(WHAT NEEDS TO BE DONE): Check which lines of the entries that follow hold "Source", then give the number of those lines and nothing more.

(EXERCISE INPUTS):
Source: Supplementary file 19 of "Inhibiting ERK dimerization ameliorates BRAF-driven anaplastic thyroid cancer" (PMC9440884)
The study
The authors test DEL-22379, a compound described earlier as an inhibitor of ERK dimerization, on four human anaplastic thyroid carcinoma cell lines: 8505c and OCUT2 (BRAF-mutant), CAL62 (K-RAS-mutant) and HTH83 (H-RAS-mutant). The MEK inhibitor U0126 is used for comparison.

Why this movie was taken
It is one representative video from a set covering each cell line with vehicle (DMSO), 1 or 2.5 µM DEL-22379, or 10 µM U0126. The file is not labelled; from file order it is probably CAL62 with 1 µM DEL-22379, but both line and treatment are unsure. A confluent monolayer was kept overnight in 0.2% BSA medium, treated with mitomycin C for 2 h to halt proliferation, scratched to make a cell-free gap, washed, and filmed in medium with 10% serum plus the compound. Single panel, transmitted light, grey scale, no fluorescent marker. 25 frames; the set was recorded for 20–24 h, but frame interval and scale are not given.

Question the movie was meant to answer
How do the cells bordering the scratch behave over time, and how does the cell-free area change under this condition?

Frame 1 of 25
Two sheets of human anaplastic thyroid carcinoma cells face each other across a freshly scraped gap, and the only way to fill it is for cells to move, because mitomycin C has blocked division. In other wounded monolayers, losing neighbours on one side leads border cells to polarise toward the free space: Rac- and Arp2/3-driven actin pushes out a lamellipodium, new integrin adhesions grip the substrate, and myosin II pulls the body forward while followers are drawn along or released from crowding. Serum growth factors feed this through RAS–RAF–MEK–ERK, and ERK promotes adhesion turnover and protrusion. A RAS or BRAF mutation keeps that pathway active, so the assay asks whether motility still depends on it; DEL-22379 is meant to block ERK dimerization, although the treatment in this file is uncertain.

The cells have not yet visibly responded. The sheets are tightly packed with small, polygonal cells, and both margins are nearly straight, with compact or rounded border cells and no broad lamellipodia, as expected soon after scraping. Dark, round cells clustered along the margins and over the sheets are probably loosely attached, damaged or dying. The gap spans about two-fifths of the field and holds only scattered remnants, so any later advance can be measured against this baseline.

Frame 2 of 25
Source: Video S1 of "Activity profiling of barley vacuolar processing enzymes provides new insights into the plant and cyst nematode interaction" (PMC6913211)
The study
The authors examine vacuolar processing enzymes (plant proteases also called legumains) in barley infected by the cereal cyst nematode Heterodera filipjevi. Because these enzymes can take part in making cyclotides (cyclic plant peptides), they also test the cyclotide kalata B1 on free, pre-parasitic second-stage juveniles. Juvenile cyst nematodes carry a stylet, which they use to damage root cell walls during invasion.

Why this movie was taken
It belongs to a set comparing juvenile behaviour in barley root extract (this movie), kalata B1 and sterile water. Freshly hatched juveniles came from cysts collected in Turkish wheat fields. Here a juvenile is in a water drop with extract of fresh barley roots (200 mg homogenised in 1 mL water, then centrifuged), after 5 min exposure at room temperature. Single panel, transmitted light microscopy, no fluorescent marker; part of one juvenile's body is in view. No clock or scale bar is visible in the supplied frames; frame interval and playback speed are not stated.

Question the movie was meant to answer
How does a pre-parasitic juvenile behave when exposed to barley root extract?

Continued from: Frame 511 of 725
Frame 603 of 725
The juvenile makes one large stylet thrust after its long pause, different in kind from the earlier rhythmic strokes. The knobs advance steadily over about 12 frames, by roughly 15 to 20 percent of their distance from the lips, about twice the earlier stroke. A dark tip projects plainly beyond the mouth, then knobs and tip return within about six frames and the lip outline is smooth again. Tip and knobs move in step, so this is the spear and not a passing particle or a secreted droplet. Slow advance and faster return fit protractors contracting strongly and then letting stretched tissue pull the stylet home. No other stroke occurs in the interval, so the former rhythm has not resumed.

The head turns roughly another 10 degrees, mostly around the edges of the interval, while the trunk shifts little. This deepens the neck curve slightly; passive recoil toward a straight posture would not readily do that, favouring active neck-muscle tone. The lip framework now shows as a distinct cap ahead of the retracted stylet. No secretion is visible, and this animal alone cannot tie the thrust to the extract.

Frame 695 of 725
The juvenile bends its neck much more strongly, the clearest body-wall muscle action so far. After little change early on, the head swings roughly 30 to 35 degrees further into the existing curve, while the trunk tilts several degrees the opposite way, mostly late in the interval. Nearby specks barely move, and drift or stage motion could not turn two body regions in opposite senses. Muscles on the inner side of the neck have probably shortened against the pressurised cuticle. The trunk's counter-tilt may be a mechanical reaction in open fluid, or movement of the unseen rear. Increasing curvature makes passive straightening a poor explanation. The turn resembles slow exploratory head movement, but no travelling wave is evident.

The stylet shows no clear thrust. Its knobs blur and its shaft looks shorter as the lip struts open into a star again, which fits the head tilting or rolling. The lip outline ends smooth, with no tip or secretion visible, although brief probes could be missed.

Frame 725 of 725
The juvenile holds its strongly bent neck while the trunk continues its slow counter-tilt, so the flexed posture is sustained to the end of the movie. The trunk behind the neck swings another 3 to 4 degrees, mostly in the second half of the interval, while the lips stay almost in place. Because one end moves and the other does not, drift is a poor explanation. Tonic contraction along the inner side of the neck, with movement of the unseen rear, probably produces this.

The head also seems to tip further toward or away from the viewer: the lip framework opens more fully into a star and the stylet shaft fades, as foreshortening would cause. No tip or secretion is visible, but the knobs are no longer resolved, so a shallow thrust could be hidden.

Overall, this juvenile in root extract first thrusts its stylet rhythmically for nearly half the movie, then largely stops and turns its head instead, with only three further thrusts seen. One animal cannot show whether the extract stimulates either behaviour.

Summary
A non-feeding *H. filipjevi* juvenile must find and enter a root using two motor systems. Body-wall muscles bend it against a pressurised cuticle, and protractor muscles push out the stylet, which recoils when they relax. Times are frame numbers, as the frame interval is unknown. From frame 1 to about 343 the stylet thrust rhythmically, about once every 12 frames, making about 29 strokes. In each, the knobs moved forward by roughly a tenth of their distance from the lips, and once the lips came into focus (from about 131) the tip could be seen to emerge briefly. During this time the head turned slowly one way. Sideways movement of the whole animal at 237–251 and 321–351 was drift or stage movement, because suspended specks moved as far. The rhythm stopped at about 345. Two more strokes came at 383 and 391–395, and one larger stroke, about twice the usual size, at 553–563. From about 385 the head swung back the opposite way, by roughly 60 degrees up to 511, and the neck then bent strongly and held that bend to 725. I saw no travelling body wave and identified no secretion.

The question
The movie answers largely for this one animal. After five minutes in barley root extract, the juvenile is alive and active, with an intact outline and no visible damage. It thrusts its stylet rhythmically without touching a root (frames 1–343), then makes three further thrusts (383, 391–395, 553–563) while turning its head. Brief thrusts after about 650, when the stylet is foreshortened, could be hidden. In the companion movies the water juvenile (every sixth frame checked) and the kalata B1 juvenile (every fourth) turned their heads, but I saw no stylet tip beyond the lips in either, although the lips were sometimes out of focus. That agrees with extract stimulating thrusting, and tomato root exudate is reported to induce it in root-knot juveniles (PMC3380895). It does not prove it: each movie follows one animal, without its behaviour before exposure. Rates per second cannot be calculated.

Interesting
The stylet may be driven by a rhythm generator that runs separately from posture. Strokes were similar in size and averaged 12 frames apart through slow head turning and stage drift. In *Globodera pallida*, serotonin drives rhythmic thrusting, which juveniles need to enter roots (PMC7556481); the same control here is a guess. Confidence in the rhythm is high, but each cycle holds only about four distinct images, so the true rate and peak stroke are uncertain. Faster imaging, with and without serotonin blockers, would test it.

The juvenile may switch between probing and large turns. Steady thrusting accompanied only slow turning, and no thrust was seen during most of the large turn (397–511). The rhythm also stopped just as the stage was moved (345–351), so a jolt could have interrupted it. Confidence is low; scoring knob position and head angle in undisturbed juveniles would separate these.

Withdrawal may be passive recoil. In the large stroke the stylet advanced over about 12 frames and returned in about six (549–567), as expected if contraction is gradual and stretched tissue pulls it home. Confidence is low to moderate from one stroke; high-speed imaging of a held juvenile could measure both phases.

(ANSWER SPACE): 2